# [PROBLEM TO SOLVE]
Reproduce the records word for word, from the first line to the line containing "Continued from: Frame 259, 10:00".

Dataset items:
Segment Open
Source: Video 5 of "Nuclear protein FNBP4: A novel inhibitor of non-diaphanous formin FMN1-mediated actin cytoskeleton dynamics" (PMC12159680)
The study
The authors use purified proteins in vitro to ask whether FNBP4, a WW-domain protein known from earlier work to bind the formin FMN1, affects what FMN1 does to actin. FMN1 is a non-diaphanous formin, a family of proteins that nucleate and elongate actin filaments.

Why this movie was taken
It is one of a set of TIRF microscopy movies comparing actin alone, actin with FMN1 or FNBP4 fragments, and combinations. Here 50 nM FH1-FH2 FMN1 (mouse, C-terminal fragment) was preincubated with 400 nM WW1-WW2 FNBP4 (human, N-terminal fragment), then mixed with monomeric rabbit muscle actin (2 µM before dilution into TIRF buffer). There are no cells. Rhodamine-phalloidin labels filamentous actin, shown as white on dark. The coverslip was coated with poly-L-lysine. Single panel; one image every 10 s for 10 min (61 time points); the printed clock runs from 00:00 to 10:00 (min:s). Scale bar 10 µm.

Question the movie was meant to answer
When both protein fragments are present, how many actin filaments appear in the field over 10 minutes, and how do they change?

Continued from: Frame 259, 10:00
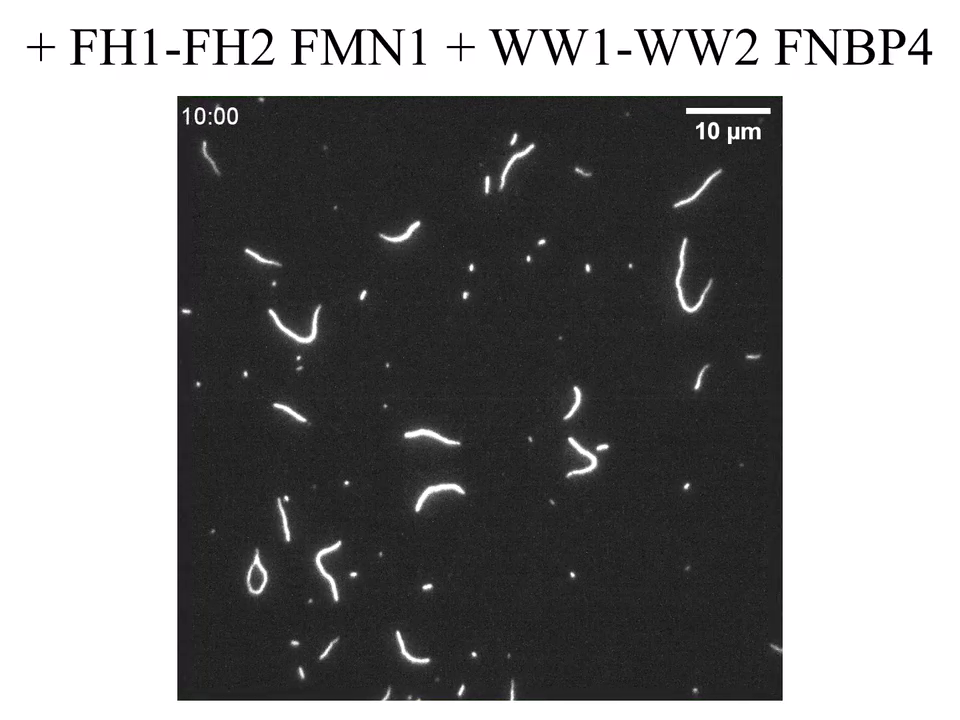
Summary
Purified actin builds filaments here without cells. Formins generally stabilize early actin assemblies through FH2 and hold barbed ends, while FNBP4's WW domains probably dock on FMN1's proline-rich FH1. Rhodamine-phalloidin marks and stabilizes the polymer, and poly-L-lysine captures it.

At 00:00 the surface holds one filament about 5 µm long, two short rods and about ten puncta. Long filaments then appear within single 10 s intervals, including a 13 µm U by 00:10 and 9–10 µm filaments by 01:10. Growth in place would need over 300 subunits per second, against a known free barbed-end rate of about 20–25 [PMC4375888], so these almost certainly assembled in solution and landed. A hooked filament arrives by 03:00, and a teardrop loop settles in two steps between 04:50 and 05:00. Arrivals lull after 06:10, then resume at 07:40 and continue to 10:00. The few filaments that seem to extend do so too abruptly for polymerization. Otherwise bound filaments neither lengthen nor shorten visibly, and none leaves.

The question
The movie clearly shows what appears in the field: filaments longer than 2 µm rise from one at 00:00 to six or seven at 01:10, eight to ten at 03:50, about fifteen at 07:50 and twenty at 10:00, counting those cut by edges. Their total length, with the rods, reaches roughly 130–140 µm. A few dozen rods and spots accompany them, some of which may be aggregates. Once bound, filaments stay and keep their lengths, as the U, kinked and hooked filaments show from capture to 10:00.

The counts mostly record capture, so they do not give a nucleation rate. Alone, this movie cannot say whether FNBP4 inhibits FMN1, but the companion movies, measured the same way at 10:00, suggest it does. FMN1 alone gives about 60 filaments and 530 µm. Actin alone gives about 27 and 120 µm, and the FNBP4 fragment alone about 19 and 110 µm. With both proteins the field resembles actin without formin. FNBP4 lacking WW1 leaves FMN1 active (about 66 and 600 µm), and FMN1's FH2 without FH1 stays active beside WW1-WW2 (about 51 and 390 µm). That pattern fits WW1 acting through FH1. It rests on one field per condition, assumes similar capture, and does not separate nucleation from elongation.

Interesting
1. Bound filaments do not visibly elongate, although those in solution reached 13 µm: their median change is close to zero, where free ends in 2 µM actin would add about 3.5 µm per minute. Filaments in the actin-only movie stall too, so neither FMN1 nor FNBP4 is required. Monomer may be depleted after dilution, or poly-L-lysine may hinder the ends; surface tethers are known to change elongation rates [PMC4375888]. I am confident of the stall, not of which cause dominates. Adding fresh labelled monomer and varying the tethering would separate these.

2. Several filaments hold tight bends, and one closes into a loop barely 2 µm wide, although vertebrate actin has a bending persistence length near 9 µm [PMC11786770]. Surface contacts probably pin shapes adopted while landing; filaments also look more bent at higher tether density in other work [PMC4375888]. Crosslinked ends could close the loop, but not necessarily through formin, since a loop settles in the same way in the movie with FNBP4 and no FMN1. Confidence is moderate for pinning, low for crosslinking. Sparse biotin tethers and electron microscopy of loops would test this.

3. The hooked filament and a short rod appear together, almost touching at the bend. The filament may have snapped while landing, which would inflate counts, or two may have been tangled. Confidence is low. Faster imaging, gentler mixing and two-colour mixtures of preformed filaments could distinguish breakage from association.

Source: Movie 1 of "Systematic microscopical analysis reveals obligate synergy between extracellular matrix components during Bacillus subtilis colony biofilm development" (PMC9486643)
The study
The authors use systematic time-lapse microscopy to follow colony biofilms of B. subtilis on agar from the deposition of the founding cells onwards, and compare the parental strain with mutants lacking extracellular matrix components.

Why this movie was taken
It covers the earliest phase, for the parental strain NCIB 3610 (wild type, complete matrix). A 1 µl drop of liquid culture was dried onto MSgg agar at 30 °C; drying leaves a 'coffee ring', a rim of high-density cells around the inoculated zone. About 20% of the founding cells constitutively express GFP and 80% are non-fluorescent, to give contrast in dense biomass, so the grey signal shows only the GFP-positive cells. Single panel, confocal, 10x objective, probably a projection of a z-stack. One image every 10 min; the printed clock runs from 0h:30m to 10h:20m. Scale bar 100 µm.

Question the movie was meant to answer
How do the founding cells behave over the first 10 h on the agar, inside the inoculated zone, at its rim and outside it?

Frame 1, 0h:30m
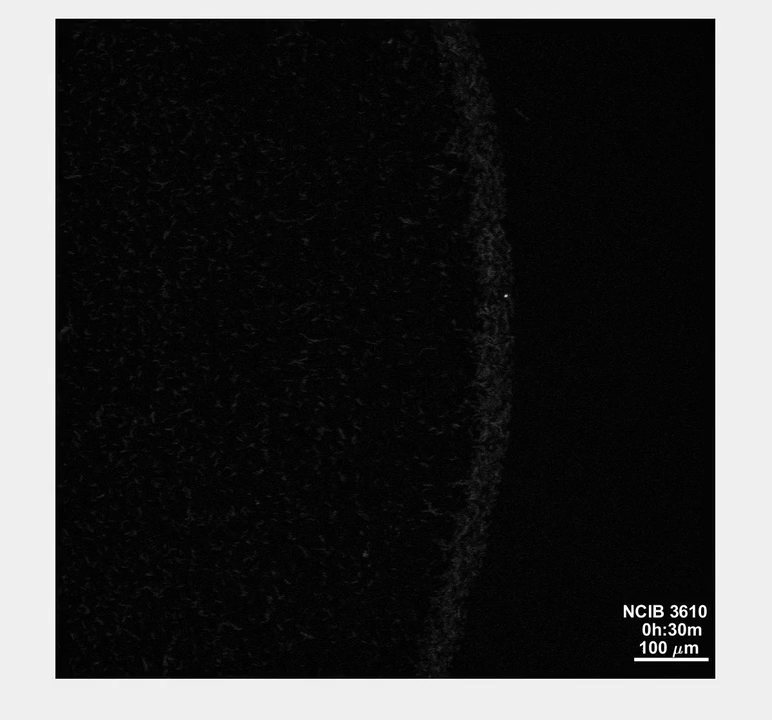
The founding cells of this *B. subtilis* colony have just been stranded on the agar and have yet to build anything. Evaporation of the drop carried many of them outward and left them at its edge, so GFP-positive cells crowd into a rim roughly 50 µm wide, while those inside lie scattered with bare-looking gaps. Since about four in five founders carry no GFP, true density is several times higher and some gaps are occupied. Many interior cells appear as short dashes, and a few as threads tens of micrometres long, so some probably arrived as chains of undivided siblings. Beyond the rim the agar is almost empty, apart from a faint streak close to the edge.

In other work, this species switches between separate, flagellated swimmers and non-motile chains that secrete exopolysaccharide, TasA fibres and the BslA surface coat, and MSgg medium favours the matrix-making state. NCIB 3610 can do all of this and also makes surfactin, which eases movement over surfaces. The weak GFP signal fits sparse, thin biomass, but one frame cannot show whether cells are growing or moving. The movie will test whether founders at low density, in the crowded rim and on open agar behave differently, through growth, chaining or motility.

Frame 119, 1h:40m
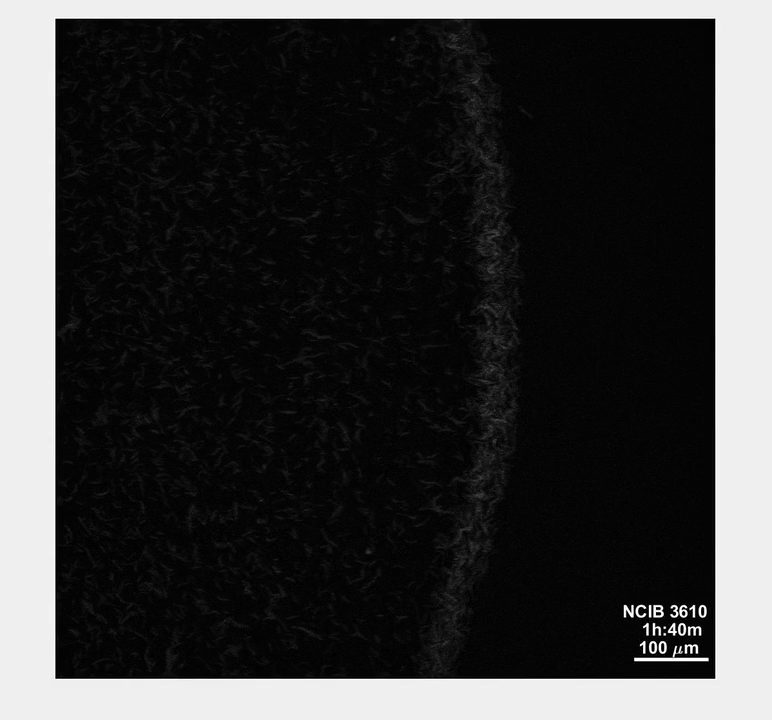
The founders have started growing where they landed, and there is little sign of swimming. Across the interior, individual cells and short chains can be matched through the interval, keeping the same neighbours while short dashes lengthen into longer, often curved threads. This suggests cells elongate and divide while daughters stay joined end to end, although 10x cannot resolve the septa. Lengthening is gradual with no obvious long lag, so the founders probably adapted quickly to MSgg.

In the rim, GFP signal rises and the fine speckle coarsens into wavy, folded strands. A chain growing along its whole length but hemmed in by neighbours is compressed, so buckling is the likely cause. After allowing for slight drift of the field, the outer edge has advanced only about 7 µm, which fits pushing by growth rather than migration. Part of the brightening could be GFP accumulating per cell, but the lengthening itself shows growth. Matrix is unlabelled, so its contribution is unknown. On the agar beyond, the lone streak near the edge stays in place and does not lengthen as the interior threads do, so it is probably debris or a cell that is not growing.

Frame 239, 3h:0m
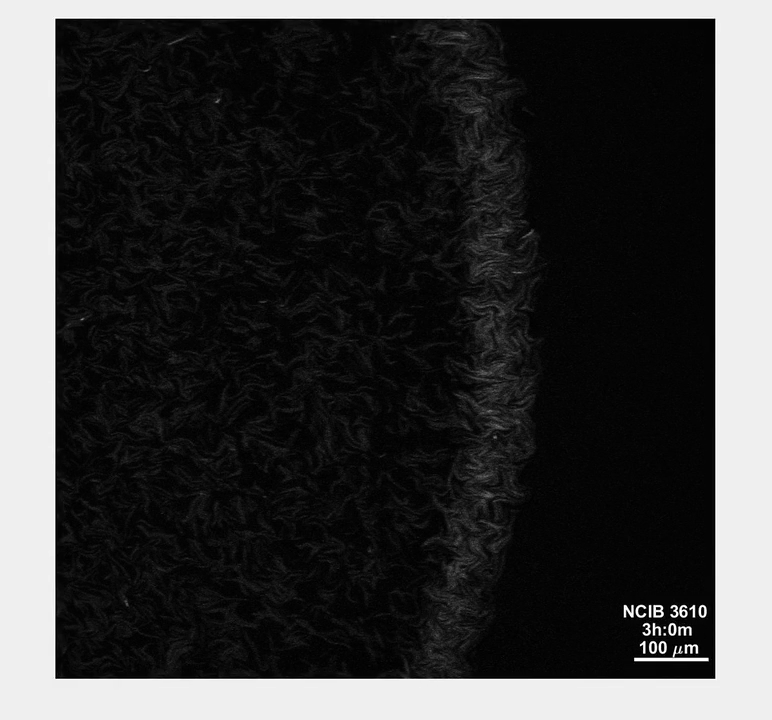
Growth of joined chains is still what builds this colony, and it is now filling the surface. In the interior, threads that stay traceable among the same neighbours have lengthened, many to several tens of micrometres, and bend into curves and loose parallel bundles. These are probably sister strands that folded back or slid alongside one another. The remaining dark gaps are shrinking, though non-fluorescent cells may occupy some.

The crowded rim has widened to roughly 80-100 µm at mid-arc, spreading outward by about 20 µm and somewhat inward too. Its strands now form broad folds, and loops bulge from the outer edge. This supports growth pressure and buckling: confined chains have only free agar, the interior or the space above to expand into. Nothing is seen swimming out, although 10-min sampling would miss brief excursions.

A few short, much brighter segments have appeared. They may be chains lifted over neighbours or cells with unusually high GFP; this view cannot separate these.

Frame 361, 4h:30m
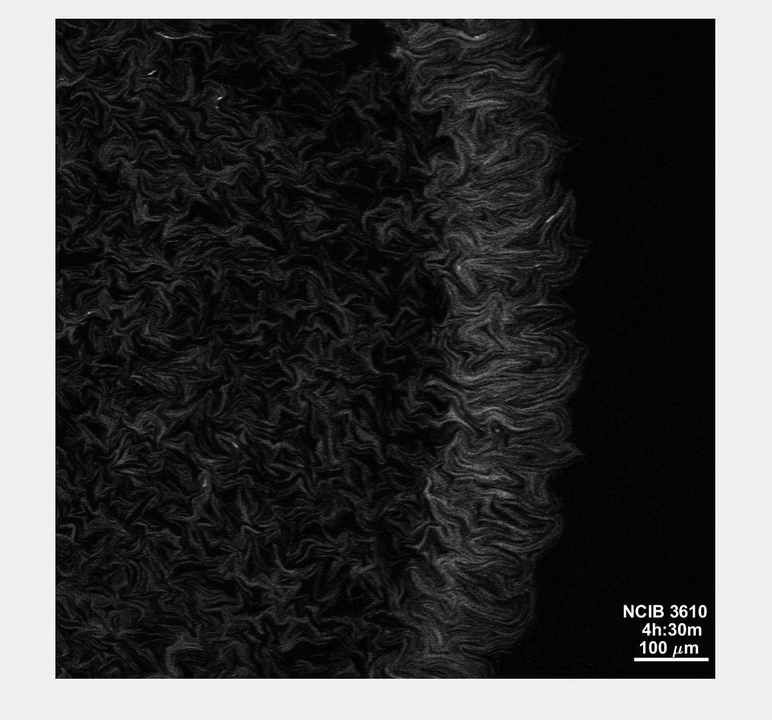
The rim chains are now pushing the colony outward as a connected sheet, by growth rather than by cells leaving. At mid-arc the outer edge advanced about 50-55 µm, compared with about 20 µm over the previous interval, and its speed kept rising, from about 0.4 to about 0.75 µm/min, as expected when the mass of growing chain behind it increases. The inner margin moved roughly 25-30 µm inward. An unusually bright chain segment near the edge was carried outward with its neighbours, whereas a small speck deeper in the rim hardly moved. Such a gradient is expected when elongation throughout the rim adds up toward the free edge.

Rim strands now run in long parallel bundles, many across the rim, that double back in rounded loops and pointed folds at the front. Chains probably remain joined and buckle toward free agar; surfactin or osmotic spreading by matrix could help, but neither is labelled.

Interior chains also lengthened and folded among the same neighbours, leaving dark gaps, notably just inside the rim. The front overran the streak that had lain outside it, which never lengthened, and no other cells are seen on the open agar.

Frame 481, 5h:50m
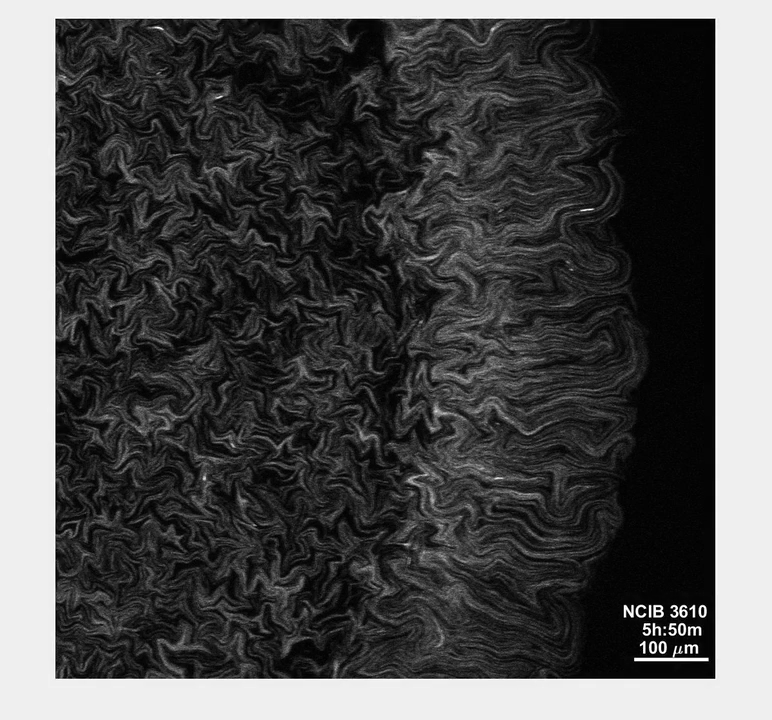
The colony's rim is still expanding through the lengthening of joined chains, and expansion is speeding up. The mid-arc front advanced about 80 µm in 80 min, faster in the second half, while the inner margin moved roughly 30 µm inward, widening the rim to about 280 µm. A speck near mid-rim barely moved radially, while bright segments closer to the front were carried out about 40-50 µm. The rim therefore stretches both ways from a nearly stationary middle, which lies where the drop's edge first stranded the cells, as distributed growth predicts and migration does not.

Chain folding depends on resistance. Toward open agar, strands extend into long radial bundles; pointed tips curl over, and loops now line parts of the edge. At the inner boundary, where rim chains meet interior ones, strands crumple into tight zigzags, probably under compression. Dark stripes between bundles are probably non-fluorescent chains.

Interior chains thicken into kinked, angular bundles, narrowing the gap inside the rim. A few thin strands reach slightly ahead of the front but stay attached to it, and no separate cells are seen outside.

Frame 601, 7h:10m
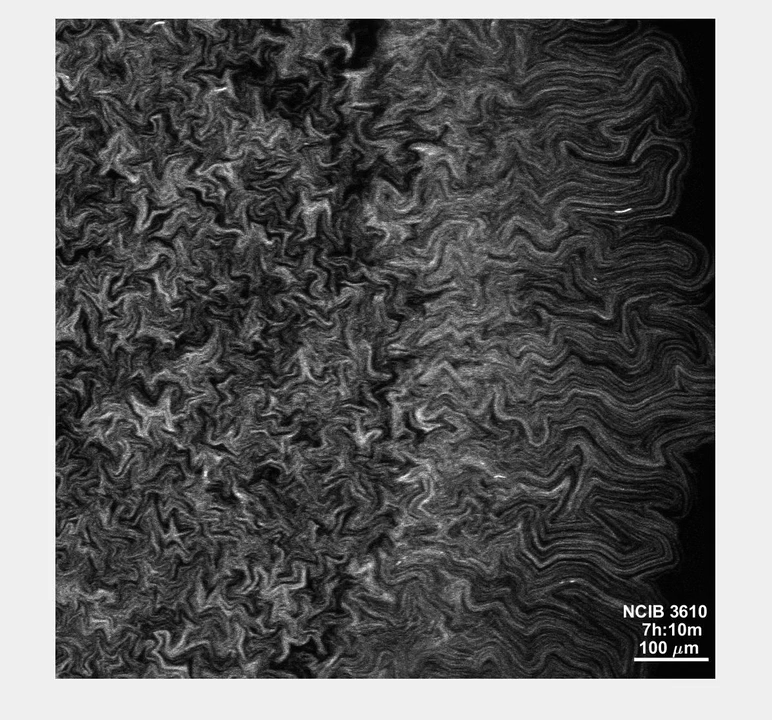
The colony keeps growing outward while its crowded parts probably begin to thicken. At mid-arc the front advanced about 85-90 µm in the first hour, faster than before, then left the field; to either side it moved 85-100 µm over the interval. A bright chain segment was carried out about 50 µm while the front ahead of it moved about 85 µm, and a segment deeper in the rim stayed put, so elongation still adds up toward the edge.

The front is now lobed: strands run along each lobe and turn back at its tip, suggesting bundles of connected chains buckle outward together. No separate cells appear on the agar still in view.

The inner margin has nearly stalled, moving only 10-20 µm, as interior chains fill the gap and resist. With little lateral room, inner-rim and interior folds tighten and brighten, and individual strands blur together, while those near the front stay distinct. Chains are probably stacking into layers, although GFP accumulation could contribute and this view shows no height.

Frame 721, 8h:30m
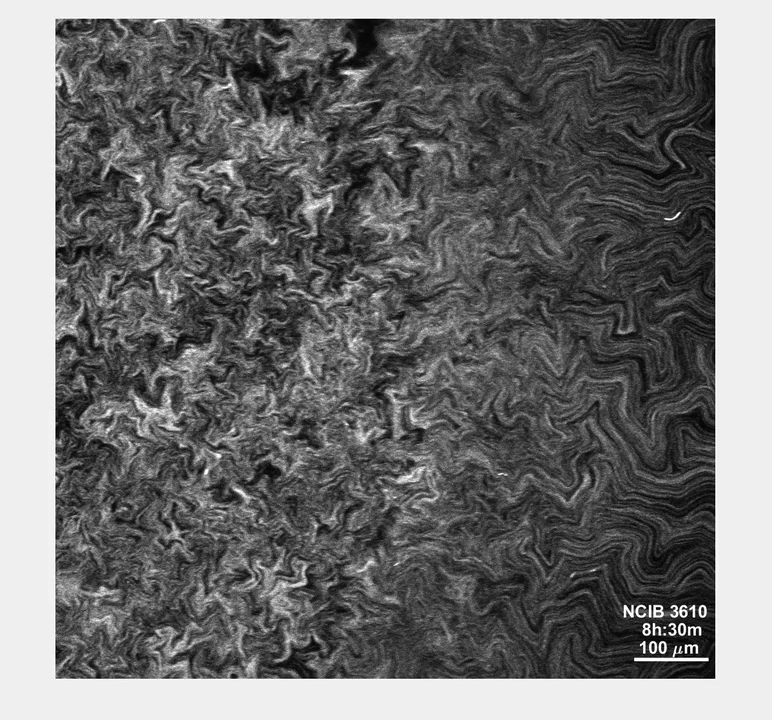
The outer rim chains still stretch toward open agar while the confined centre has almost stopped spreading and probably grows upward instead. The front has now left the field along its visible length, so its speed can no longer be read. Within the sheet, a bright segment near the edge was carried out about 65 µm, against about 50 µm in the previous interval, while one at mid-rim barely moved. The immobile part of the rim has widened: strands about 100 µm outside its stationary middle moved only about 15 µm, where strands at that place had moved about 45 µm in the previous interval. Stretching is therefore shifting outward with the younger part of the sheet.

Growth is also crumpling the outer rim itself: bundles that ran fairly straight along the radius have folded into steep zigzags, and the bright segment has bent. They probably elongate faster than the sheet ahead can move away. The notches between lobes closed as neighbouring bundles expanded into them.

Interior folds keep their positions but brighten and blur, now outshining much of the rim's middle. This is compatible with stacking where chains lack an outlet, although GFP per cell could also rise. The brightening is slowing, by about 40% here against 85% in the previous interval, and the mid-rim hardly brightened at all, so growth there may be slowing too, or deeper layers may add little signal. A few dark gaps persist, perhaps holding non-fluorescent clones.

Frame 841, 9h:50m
Segment Closed
# [RESPONSE TO THE EXERCISE]
Source: Video 5 of "Nuclear protein FNBP4: A novel inhibitor of non-diaphanous formin FMN1-mediated actin cytoskeleton dynamics" (PMC12159680)
The study
The authors use purified proteins in vitro to ask whether FNBP4, a WW-domain protein known from earlier work to bind the formin FMN1, affects what FMN1 does to actin. FMN1 is a non-diaphanous formin, a family of proteins that nucleate and elongate actin filaments.

Why this movie was taken
It is one of a set of TIRF microscopy movies comparing actin alone, actin with FMN1 or FNBP4 fragments, and combinations. Here 50 nM FH1-FH2 FMN1 (mouse, C-terminal fragment) was preincubated with 400 nM WW1-WW2 FNBP4 (human, N-terminal fragment), then mixed with monomeric rabbit muscle actin (2 µM before dilution into TIRF buffer). There are no cells. Rhodamine-phalloidin labels filamentous actin, shown as white on dark. The coverslip was coated with poly-L-lysine. Single panel; one image every 10 s for 10 min (61 time points); the printed clock runs from 00:00 to 10:00 (min:s). Scale bar 10 µm.

Question the movie was meant to answer
When both protein fragments are present, how many actin filaments appear in the field over 10 minutes, and how do they change?

Continued from: Frame 259, 10:00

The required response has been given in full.